Start of Supplied data

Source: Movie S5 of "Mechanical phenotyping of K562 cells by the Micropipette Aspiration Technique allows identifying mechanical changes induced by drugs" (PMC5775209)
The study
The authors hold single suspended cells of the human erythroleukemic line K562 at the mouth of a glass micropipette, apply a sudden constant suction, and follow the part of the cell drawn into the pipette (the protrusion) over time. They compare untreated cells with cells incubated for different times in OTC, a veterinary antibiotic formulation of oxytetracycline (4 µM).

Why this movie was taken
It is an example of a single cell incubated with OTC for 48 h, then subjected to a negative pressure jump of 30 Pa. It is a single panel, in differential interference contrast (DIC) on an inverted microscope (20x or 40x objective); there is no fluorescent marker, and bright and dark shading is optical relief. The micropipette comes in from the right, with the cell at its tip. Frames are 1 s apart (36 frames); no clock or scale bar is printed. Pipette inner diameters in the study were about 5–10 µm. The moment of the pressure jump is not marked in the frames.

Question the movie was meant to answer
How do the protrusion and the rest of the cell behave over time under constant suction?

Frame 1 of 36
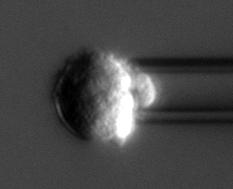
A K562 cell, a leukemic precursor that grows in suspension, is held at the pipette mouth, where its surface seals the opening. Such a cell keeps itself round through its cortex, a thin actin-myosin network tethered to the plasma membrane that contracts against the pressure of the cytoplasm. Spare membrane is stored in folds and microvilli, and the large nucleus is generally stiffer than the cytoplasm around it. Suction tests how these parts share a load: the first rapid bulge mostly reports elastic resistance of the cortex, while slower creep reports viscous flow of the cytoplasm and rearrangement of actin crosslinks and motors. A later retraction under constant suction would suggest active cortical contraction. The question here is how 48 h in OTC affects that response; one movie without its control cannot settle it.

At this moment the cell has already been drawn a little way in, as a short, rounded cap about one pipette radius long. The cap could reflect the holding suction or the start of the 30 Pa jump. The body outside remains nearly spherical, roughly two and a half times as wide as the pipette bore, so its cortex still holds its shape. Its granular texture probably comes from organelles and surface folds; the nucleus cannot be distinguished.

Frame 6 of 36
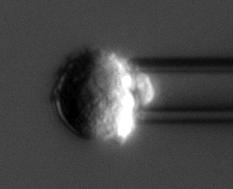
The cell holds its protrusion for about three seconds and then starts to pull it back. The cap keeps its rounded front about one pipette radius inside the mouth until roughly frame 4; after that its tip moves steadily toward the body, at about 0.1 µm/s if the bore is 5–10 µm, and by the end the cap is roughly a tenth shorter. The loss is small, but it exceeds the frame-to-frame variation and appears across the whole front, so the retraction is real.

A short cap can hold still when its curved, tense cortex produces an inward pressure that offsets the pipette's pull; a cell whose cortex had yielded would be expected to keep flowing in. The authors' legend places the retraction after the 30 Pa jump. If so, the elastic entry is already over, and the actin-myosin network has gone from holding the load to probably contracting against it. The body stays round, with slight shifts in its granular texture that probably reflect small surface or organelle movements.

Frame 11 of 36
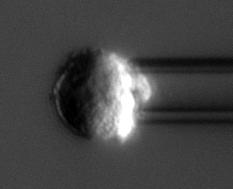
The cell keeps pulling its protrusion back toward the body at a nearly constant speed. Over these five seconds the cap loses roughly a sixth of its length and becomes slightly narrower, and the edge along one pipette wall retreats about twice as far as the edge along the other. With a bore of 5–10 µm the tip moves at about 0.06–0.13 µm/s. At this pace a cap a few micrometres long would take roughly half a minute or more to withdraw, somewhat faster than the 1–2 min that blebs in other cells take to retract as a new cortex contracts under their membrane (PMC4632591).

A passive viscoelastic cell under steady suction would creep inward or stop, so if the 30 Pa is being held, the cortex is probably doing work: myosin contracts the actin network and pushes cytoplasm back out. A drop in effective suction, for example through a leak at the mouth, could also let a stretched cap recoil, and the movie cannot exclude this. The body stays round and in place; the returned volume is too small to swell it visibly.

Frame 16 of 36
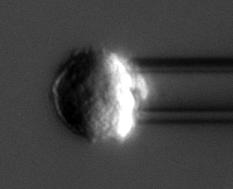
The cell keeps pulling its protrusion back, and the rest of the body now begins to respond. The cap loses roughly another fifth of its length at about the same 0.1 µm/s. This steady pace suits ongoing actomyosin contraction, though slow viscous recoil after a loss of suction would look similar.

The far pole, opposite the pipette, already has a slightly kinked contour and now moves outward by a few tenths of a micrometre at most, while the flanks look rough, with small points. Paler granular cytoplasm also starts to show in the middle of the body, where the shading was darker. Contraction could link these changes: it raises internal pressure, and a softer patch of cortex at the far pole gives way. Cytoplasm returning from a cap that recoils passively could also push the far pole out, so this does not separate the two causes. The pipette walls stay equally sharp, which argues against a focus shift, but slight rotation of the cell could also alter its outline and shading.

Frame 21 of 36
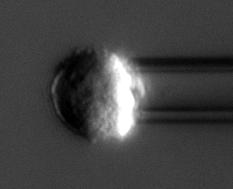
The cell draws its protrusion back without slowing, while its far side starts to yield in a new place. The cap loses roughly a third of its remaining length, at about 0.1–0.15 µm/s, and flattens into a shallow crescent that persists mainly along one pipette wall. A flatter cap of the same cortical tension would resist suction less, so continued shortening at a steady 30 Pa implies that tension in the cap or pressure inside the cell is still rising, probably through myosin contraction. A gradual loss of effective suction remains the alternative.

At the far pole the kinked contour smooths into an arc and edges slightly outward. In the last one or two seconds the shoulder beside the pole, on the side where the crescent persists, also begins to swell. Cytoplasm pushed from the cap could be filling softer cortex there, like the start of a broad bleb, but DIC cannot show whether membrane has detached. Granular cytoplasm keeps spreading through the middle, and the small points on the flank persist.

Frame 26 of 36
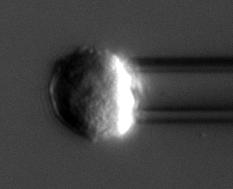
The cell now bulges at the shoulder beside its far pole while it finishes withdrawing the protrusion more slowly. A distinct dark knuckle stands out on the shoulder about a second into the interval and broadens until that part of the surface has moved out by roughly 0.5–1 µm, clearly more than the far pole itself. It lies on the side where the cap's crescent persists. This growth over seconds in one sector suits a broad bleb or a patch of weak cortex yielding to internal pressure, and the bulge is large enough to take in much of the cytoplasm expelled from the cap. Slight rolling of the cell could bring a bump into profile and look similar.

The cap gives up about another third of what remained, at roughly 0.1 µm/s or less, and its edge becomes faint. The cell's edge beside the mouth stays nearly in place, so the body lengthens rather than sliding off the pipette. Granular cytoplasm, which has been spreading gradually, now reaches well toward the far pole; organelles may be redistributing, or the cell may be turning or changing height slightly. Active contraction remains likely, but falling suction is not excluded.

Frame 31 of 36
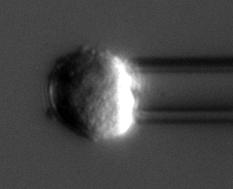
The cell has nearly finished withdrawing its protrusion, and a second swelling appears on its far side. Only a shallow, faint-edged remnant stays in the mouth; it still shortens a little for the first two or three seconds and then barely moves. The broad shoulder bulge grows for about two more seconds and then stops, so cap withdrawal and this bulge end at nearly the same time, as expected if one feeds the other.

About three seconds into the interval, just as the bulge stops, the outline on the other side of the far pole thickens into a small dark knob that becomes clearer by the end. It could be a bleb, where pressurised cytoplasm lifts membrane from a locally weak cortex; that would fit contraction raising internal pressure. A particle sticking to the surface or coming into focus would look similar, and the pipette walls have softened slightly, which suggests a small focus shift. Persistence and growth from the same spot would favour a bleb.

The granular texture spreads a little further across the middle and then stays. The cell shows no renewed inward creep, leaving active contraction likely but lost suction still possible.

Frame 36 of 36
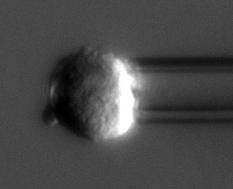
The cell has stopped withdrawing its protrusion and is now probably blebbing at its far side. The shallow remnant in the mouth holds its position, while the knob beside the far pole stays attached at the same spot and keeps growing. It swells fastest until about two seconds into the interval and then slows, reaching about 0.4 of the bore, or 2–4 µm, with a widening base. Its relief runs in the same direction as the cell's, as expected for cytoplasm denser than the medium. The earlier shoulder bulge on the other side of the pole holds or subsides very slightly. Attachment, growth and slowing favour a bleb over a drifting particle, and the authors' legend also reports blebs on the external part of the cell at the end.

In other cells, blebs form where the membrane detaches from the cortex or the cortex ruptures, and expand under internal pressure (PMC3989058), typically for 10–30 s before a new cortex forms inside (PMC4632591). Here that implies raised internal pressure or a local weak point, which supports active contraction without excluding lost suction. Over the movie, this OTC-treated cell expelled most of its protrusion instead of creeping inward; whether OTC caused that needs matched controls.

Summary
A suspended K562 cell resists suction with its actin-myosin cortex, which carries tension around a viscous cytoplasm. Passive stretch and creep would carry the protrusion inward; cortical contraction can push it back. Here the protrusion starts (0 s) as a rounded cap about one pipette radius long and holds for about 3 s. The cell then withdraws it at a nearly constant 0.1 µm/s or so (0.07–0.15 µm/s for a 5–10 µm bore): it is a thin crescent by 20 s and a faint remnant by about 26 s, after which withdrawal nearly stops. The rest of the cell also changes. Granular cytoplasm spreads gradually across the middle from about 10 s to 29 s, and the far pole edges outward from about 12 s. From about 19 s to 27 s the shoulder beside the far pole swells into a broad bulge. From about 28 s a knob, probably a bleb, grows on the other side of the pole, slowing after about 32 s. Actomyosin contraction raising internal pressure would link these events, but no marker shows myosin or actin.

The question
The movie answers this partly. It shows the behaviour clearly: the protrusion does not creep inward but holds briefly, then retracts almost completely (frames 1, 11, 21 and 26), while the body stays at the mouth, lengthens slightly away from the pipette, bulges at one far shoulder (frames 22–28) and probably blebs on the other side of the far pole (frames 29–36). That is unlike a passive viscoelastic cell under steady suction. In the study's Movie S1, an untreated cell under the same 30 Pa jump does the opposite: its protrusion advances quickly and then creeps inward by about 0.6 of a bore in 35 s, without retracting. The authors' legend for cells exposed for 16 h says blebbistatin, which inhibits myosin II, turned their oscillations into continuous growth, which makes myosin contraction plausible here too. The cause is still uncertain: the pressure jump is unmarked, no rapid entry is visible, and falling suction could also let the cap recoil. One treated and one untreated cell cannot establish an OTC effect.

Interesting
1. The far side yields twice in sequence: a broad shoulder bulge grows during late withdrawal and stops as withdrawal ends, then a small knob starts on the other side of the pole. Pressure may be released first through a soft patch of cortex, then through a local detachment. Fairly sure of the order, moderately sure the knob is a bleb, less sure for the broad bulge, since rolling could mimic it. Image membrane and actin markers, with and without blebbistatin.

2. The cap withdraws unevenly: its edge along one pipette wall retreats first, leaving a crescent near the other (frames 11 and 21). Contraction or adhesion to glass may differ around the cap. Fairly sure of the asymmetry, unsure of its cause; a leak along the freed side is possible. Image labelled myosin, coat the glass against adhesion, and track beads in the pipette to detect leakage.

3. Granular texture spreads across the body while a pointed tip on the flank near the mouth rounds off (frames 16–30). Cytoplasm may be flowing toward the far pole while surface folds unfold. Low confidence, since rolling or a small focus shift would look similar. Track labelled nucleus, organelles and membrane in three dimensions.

End of Supplied data
Start of Supplied data

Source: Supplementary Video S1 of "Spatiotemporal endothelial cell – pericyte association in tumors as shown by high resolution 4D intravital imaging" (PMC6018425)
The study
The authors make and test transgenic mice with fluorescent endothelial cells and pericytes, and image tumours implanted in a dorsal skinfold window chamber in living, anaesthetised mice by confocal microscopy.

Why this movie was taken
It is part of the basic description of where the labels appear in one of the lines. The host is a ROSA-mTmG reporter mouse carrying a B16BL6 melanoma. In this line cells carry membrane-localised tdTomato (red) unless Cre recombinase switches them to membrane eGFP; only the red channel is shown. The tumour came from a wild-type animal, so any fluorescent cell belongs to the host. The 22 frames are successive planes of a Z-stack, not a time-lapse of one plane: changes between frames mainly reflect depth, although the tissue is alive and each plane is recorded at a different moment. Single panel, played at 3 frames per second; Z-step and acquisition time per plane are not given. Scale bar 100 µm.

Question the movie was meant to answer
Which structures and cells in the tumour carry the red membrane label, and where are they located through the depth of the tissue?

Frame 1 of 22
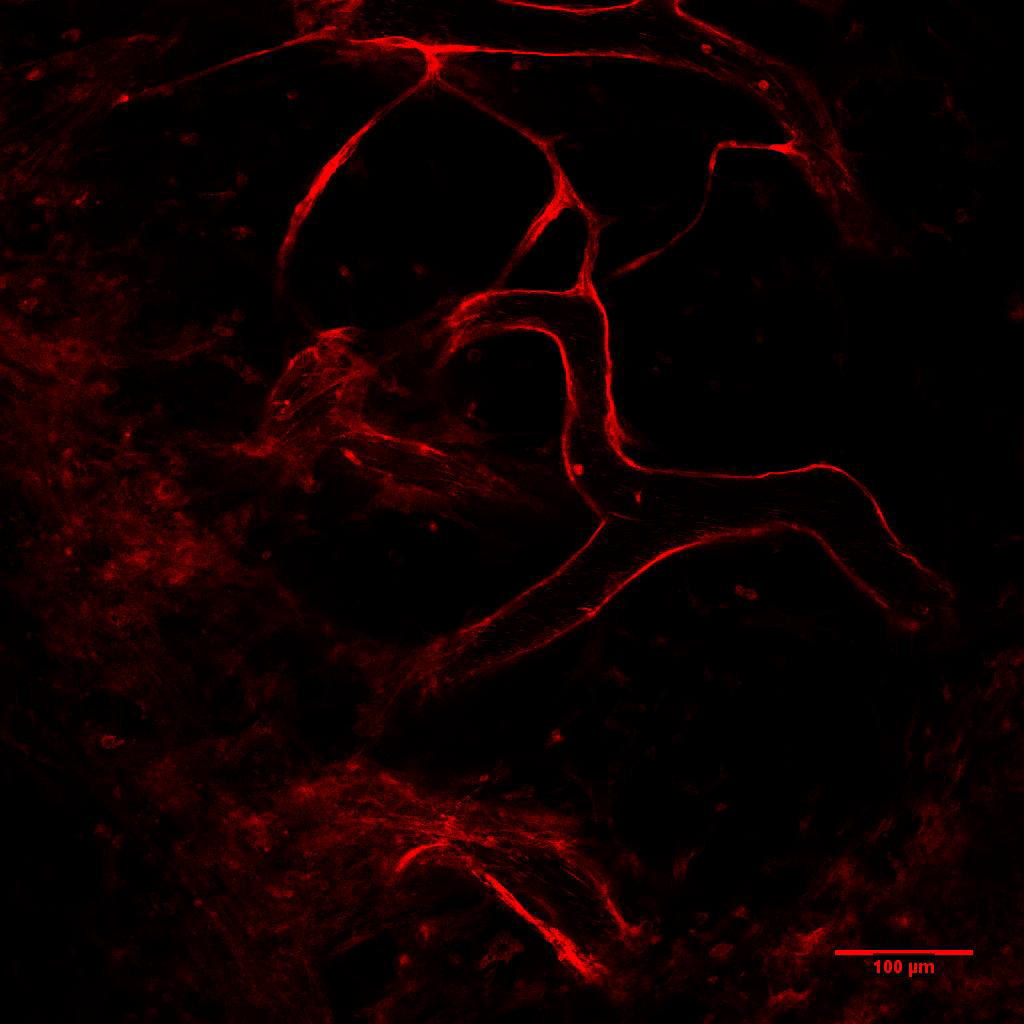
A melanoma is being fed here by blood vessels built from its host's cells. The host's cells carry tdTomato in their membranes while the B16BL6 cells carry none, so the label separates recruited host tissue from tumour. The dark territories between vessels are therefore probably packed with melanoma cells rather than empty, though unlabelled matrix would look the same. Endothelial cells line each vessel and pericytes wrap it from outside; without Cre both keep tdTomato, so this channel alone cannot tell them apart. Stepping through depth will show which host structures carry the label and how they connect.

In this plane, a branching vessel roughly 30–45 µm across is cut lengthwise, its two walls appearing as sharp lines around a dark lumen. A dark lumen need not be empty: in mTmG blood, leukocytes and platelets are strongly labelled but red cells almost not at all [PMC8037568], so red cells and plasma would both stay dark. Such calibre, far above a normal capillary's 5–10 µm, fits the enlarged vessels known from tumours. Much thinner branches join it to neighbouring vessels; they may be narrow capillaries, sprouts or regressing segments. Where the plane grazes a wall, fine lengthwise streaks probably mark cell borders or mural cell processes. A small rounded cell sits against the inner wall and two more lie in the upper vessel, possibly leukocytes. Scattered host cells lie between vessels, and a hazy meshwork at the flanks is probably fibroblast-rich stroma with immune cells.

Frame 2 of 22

End of Supplied data
Start of Supplied data

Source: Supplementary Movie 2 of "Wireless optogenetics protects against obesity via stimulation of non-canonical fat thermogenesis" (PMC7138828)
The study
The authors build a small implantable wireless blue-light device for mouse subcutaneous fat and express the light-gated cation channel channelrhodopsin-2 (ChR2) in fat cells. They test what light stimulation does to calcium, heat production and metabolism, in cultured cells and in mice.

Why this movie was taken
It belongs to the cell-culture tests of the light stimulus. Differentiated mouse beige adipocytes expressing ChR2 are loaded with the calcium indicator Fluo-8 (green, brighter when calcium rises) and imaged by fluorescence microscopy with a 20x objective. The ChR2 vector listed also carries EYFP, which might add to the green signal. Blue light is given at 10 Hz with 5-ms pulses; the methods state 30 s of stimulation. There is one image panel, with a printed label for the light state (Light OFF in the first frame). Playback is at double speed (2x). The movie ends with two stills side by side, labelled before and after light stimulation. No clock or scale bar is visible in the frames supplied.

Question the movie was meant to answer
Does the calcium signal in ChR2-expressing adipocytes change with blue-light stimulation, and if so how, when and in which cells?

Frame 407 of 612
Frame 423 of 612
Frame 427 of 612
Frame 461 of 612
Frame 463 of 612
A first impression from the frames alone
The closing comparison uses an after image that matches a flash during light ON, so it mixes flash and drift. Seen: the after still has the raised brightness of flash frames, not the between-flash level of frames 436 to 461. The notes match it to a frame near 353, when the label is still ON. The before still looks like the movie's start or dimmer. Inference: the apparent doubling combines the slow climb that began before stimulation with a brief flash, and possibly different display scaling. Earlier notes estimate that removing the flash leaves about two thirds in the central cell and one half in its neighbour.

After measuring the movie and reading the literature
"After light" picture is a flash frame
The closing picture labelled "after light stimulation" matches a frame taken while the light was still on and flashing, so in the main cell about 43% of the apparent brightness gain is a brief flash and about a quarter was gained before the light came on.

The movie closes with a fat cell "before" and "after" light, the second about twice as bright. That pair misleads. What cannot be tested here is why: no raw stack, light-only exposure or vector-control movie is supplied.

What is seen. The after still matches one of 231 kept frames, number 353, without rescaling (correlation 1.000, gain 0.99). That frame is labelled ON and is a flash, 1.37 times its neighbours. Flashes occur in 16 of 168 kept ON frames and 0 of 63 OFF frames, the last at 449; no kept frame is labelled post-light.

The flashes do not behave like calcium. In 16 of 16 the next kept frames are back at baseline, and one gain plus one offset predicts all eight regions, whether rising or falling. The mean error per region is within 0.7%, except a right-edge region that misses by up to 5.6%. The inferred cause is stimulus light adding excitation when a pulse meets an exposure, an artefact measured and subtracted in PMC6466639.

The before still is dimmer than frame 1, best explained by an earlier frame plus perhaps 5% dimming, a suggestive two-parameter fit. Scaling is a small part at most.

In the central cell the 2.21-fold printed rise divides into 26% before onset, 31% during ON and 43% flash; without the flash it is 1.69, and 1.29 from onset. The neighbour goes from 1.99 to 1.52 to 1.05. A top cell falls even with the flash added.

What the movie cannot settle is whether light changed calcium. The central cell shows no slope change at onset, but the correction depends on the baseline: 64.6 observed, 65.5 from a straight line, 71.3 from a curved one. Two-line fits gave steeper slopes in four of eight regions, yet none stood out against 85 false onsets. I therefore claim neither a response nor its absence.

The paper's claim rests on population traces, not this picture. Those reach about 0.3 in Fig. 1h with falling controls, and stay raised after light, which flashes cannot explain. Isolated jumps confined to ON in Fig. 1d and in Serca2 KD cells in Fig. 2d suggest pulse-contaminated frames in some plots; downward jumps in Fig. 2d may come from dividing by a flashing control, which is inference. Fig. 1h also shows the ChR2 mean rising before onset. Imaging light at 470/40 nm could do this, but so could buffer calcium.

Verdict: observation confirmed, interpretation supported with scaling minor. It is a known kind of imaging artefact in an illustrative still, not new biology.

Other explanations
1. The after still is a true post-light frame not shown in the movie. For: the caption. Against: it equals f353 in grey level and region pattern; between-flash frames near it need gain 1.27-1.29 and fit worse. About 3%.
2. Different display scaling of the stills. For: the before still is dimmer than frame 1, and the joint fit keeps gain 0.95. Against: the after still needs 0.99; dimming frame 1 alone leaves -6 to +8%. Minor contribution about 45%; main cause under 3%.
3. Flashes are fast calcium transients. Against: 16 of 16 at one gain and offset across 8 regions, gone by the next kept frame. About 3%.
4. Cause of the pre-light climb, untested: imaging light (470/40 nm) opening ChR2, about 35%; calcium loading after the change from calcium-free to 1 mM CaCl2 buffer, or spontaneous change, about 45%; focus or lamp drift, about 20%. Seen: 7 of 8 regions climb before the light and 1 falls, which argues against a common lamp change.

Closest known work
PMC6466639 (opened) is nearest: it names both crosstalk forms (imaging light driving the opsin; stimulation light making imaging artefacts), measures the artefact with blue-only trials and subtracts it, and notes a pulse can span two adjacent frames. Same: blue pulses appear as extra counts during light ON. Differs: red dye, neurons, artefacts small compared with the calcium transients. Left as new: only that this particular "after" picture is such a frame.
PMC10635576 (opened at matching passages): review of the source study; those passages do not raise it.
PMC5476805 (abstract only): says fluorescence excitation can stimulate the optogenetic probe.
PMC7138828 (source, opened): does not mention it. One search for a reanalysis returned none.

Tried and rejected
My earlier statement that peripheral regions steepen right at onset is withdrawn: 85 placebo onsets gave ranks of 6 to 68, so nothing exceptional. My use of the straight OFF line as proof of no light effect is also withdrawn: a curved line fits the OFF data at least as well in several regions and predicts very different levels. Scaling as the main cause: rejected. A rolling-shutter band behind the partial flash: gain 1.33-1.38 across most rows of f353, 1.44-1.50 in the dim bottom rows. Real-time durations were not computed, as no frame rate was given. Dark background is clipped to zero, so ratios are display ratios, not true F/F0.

End of Supplied data

_The problem_
Copy out each line in the listing that has the word "Supplementary".

_Task answer_
Source: Supplementary Video S1 of "Spatiotemporal endothelial cell – pericyte association in tumors as shown by high resolution 4D intravital imaging" (PMC6018425)
Source: Supplementary Movie 2 of "Wireless optogenetics protects against obesity via stimulation of non-canonical fat thermogenesis" (PMC7138828)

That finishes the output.